Our models find similarities among articles, but how can we test that the similarities make sense?
In the "AutismParentMagazine" website each article is assigned to a category, and we can use this classification to validate the model.
Let's define a function to tell wether two articles ($1$ and $2$) belong to the same category:
\begin{eqnarray} f (1,2) &=& 1 & \text{ if } 1\text{, } 2 \, \text{ in same category, or}\nonumber\\ &=& 0 & \text{ elsewhere.}\nonumber \end{eqnarray}If the model finds that two articles ($i$, $j$) are similar and $f(i,j)=1$ (they belong to the same category), then these are a good match; viceversa if $f(i,j)=0$ they may not be good match.
We can then evaluate the model, for all $N$ pairs of similar articles $i$, $j$, as:
\begin{eqnarray}
\text{score} = \frac{1}{N} \sum_{i,j} f(i,j) .
\end{eqnarray}
To illustrate, if the model finds that all articles pairs found to be similar also belong to the same category, then the score is 1.
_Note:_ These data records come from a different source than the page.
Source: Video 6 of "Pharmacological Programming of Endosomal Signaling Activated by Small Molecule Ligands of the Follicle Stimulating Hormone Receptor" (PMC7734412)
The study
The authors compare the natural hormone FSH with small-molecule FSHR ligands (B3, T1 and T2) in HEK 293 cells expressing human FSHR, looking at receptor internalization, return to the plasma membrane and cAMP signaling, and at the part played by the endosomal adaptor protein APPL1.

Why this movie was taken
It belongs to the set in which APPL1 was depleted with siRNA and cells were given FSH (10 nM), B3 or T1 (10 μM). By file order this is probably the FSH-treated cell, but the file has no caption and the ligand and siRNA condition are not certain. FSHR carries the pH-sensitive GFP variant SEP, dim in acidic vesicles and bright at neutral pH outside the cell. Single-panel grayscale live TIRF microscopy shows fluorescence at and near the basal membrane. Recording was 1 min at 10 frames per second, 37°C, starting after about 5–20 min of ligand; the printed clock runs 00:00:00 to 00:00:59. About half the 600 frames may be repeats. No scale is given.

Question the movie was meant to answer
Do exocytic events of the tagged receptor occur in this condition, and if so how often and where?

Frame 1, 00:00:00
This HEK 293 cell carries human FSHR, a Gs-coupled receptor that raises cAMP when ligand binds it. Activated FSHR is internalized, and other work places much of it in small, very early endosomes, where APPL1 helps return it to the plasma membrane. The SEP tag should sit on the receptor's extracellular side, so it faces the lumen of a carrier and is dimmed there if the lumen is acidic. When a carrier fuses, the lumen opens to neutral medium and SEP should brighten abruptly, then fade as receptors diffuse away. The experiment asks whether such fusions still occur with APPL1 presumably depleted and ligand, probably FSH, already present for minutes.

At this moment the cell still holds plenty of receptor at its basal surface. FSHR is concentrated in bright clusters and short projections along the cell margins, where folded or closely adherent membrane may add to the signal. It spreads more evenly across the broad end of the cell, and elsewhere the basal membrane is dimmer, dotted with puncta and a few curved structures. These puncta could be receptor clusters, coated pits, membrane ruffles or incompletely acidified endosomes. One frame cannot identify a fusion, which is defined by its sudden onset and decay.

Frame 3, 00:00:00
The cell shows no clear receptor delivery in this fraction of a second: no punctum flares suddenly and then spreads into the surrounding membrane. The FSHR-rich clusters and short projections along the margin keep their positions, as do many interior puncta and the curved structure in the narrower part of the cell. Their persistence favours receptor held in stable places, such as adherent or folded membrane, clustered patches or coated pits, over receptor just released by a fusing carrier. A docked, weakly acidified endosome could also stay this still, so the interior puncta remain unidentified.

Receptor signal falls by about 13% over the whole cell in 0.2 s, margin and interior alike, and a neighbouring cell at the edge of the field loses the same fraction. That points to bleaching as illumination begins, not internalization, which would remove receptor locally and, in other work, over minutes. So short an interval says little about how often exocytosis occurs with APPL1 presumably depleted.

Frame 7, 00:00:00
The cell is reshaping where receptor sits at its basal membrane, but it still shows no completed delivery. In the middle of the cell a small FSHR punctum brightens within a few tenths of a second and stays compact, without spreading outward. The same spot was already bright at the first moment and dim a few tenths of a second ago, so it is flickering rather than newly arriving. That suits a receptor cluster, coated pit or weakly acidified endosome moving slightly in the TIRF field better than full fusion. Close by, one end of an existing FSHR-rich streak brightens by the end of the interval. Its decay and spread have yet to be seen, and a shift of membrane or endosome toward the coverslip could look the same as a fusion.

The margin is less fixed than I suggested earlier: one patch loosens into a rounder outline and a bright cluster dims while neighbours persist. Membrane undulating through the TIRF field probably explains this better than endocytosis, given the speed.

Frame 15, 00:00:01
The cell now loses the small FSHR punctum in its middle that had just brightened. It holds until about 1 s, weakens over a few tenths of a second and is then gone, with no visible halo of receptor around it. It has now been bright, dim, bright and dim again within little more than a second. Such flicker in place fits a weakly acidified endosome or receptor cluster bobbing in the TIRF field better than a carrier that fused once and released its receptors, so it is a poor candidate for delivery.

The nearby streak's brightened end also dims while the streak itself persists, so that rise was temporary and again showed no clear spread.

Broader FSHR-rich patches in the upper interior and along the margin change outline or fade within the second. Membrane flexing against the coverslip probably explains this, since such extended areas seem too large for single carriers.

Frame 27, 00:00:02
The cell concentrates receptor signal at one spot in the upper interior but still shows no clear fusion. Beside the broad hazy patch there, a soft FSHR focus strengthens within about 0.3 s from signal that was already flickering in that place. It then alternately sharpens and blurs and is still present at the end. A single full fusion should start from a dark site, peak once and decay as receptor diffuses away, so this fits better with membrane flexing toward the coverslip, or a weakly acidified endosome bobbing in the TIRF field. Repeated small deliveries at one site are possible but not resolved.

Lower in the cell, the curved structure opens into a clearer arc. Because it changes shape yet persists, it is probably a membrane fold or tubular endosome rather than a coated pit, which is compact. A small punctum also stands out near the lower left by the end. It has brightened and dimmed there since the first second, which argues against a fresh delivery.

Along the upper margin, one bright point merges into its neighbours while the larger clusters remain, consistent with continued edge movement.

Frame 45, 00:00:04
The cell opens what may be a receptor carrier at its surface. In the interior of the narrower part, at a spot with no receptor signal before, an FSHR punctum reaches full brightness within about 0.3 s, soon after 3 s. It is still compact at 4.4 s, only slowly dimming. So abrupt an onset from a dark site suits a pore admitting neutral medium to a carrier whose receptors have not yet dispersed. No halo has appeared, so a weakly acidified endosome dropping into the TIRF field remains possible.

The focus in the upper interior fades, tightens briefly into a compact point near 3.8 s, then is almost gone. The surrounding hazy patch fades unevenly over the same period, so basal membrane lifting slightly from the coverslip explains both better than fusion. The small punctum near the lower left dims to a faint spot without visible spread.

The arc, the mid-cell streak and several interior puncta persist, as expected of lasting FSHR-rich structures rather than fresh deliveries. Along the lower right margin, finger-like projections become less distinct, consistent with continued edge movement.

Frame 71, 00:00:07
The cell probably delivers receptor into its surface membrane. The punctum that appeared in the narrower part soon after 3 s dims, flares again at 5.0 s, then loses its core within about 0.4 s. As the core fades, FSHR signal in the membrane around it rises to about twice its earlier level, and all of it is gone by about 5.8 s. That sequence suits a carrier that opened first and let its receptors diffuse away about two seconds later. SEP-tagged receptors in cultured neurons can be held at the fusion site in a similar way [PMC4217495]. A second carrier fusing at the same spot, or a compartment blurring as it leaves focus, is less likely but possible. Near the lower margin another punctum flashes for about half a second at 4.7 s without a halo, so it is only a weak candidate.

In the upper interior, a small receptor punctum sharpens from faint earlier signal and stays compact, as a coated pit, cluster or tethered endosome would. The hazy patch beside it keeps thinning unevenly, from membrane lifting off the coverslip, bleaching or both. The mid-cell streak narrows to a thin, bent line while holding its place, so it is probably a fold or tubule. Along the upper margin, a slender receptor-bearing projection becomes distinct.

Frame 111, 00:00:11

In fact, the closer the score is to 1, the better the model is.
In [1]:
import pandas as pd
import os
In [2]:
from collections import defaultdict
from gensim import corpora, models, similarities
def get_model_score(ids,matsim,categories):
""" Function to evalate the score for a given model, following the equation defined above"""
num_of_predictions=3
model_score=0
for id,doc in zip(ids,matsim.index):
sims=matsim[doc]
for other_id,score in sims:
#print("ID {} OTHER_ID {} SCORE {}".format(id,other_id,score))
category1=categories[id]
category2=categories[other_id]
if id != other_id:
if category1 == category2:
model_score+=1
N=len(ids)*num_of_predictions
model_score=model_score/N
return model_score
In [3]:
# Read datasets from file:
os.chdir('../data/')
# Read dataframe
input_fname="AutismParentMagazine-posts-tokens.csv"
# Get categories and ids from dataset
df = pd.read_csv(input_fname,index_col=0)
df.head(2)
categories=df['category']
ids=df.index
In [4]:
# Read models and evaluate the score
import pickle
# Read models
matsim = pickle.load(open("lsi-matsim.save", "rb"))
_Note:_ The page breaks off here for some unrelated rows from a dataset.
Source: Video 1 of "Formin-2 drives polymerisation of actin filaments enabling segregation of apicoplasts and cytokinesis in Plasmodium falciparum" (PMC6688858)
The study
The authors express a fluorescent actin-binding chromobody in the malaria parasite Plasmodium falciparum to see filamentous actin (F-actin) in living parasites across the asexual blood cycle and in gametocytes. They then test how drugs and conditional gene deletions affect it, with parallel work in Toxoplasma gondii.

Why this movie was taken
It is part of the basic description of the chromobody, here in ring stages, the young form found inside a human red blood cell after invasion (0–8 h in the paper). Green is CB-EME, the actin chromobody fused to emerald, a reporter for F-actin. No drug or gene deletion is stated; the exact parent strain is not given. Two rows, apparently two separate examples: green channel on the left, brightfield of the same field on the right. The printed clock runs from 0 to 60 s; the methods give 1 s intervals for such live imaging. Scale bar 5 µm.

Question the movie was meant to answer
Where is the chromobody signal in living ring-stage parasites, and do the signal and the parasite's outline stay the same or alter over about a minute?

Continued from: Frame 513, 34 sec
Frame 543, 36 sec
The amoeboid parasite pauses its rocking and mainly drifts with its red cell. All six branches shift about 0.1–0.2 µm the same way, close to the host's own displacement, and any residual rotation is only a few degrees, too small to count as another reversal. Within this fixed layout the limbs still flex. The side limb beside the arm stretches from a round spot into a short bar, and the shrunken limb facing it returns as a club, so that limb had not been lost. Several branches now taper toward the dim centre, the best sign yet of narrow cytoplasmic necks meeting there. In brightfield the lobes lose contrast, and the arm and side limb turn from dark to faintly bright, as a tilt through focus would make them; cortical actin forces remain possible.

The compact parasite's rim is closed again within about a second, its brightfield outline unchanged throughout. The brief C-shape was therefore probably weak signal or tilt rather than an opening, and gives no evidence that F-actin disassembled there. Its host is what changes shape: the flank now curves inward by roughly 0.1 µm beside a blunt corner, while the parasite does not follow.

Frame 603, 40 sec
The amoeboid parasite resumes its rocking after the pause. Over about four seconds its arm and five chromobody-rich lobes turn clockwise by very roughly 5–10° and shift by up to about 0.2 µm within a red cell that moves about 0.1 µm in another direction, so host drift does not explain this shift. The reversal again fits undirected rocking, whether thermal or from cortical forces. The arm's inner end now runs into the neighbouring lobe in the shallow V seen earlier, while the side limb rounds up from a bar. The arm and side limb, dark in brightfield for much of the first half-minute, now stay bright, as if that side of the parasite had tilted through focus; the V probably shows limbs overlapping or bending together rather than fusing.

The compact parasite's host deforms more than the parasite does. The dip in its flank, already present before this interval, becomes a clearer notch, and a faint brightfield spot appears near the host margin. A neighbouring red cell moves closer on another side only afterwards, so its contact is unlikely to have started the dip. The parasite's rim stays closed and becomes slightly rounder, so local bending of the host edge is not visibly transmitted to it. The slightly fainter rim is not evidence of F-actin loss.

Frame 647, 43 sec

model_score= get_model_score(ids,matsim,categories)
print("LSI model score {}".format(model_score))
# Read models
matsim = pickle.load(open("lda-matsim.save", "rb"))
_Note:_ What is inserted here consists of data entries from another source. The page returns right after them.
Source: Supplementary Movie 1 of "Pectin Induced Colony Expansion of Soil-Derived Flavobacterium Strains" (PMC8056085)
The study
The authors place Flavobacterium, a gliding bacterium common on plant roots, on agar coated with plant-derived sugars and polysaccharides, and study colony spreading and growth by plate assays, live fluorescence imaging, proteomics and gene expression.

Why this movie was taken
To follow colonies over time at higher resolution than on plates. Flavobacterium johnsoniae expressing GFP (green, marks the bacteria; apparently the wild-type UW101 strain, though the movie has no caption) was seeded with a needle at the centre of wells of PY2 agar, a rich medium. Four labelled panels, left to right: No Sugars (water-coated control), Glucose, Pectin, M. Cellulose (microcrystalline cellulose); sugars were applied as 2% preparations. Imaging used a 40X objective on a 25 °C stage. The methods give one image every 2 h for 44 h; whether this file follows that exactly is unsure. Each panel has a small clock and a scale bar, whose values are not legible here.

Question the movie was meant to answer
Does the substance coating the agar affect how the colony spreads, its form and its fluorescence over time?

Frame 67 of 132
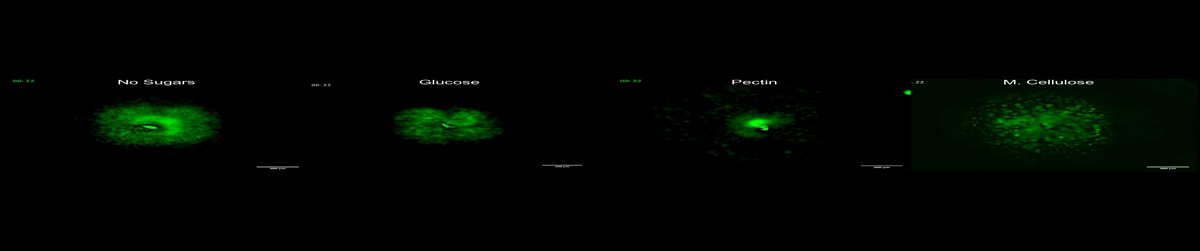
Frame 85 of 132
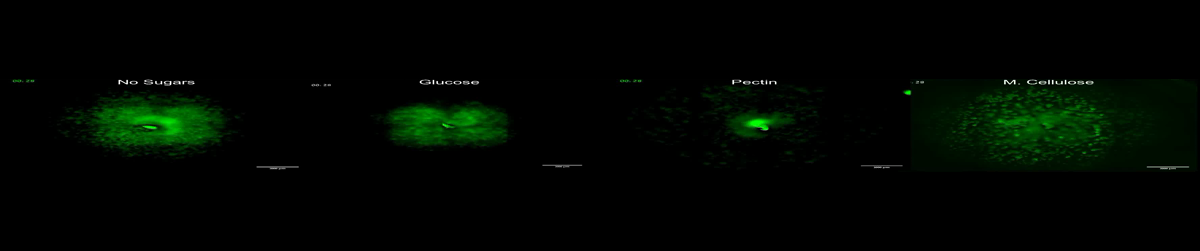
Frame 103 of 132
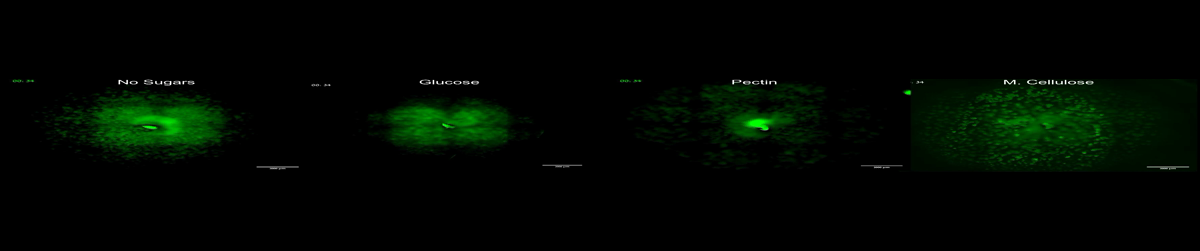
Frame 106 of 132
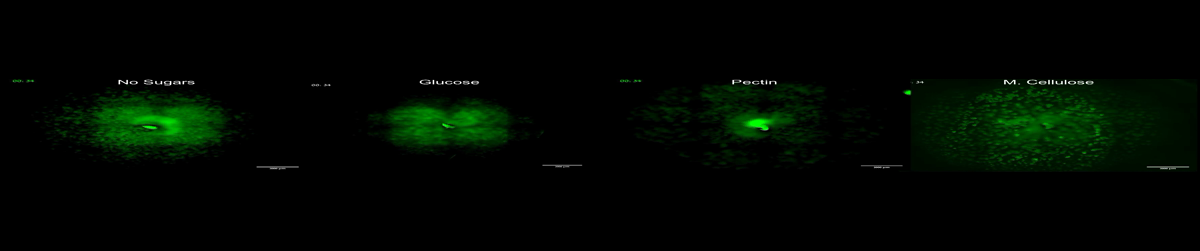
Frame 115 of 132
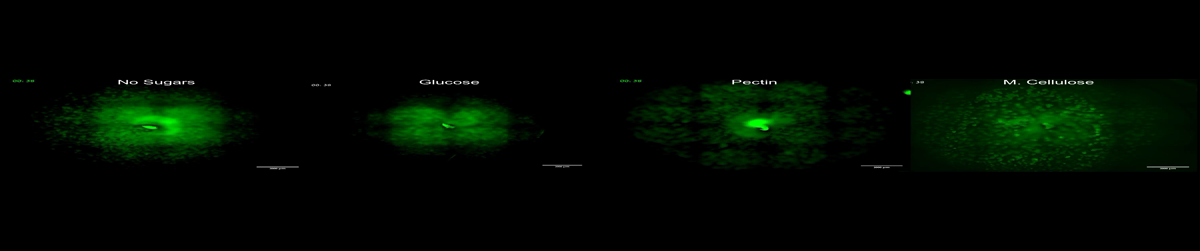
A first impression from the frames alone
Pectin cells claim distant ground as sparse groups, wait, then brighten in place. Seen: from about 18 h (frame 57) faint, separate patches appear, reach their near-final extent by about 24-26 h (frames 75-79), change little to about 30 h (frame 94), then brighten where they are and merge into a mottled mat by 42 h. Spreading and biomass gain are therefore separated by several hours, while on water the detached patches are filled in sooner. Inference: gliding pioneers may settle first and multiply only after a local change, such as induction of pectin-degrading enzymes, release of usable oligomers or softening of the coating. Alternatives: sub-threshold pioneers that left much earlier and grew into view, a detection threshold that makes steady exponential growth look like a wait, or later arrivals. One colony, a saturated core and tile shading limit the claim.

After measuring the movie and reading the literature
Bacteria on pectin spread, slow, then fill in
On pectin-coated agar, gliding bacteria cover wide ground by about 24 hours, gain little brightness for some 6 hours and then brighten strongly; the paper itself reports this two-phase growth, and its figure suggests that the movie's dark display makes the ground look emptier than it was.

What speaks against the finding. The movie's black level is clipped, and Fig. 3A shows what appears to be the same pectin well at a stated 32 h as a nearly continuous mat, where the movie at 32 h shows separate patches on black. So 'sparse groups' may be partly a display effect, unless the figure time is wrong. The wait is not uniform either: of 82 outer patches, 39 stayed within 25% between 24 and 30 h, 23 fell and 20 rose. In Fig. 3D pectin slows to roughly a quarter of its peak rate and does not stop.

What stands. In this one well, leftward reach goes from 34 px at 18 h to 126 px at 24 h and only 136 px at 42 h. All 82 of 82 patches rise faster after 30 h than between 24 and 30 h. The outer field measured without picking patches is 2.5-3.2 at 24-30 h and 24.7 at 42 h. The pattern stays in place over the pause, r 0.77-0.97 in four tiles, and gaps then fill as well. Picking patches at 42 h lowers the fast-slow-fast share to 74 of 127, so the timing claim is for the field as a whole, not for each patch.

Is it special to distant pectin ground? No within the well: all 8 of 8 pixel groups, lit first at 12-26 h, re-accelerate at 32-38 h. Water and cellulose also show a minimum and a second rise in 8 of 8 groups, glucose only weakly. But outside the dense colony on water no comparable pause is seen, which supports the first reader's contrast in part. One well per coating cannot settle it.

Cause: untested. Local induction of pectin use, a medium switch, and focus or lamp changes all remain. One unclipped corner stayed constant, which argues only against rescaling in the cellulose panel. Pectin-use proteins were measured only at the end.

In print. The source paper states the finding in its abstract, ties two-phase growth to this movie and says it also occurs without pectin, plots it in Fig. 3C,D,G, and proposes pioneers and settlers. Nearest other opened work: PMC7807042, two stages in reverse order; PMC8481357, moving microcolonies.

Verdict: timing confirmed in one well, sparseness uncertain, mechanism untested, already in the source paper.

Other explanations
1. Shared well or plate cause (medium nutrient run-down and switch, oxygen, temperature, focus, lamp). For: slowdown and second rise in 8/8 pixel groups on each of water, pectin and cellulose, with minima at 22-32 h (to 34 h on cellulose) and second peaks at 32-38 h; Fig. 3D trough near 30 h in most treatments. Against: glucose and the outer ground on water lack a clear pause; pectin starts earlier; the flat 13.7-14.1 corner argues against a scaling change but may be mainly camera offset, so lamp and focus stay untested. About 40% as a contributor.
2. Black clipping hides early settlement and filling. For: zeros fill three panels; Fig. 3A's fuller mat at 32 h. It explains the sparse look, about 60%, but not the slow stretch then rise, about 7%.
3. Later arrivals or movement between patches. For: gaps fill; 23 of 82 patches lost over 25% while 20 gained. Against: pattern persists, r 0.77-0.97. About 30% as a contributor.
4. Spread ends at the well, coating or imaging edge. For: smooth round final border in movie and Fig. 3A. No edge image to test it; about 50%.
5. Exposure or display change at about 30 h. Against: unclipped corner constant (cellulose only). About 5%.

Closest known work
Nearest: PMC8056085 (source, opened): same movie, same two-phase reading, same pioneer-settler idea. Left as new: only the per-patch and per-pixel counts, which narrow the claim.
PMC7807042 (opened, passages): F. johnsoniae on soft agar with glucose also spreads in two stages, but growth first and gliding second.
PMC8481357 (opened, passages): F. johnsoniae microcolonies under oil move, merge and disperse within 24 h; here the pattern largely stays put after 24 h.
PMC7918930, PMC8269157 (search abstracts only): thin spreading films on PY2 agar; no pectin or pause in what was shown.
PMC5296600 (search abstract opening only): Bacillus subtilis swarmers lead and multiply.
Cremer 2019 and Liu 2019 (E. coli pioneers and settlers) are known only through the source's citation.

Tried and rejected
Threshold-only account of the pause: not favoured, since the unselected outer mean is also nearly flat and then rises. Patch-selection bias: tested; the late rise survives, but the fast-slow-fast share drops from 94/96 to 74/127 when patches are picked at 42 h. Spliced frames: in-between frames are near-duplicates; 2 h steps used. Scale bar: only text caught, so no micrometre values. Rightward pectin reach: caught the scale bar, discarded. Edge blob as light reference: my box missed it. Other cellulose background boxes rose late (for example 9.4 to 15.3), which may be cells or haze, so only the top-right corner was flat. Growth rates: not fitted because black is clipped. Earlier wording that the wait is equal for all patches: withdrawn.

model_score= get_model_score(ids,matsim,categories)
print("LDA model score {}".format(model_score))
Take home message:
The LSI model seems to perform better in this case.
A score of 0.68 can be interpreted as ~70% of similar articles also belong to the same category.
On the other side, the LDA model has a much lower score 0.24, and hence is not performing well. Probably the performance could be improved by twicking the model parameters (number of topics, etc.).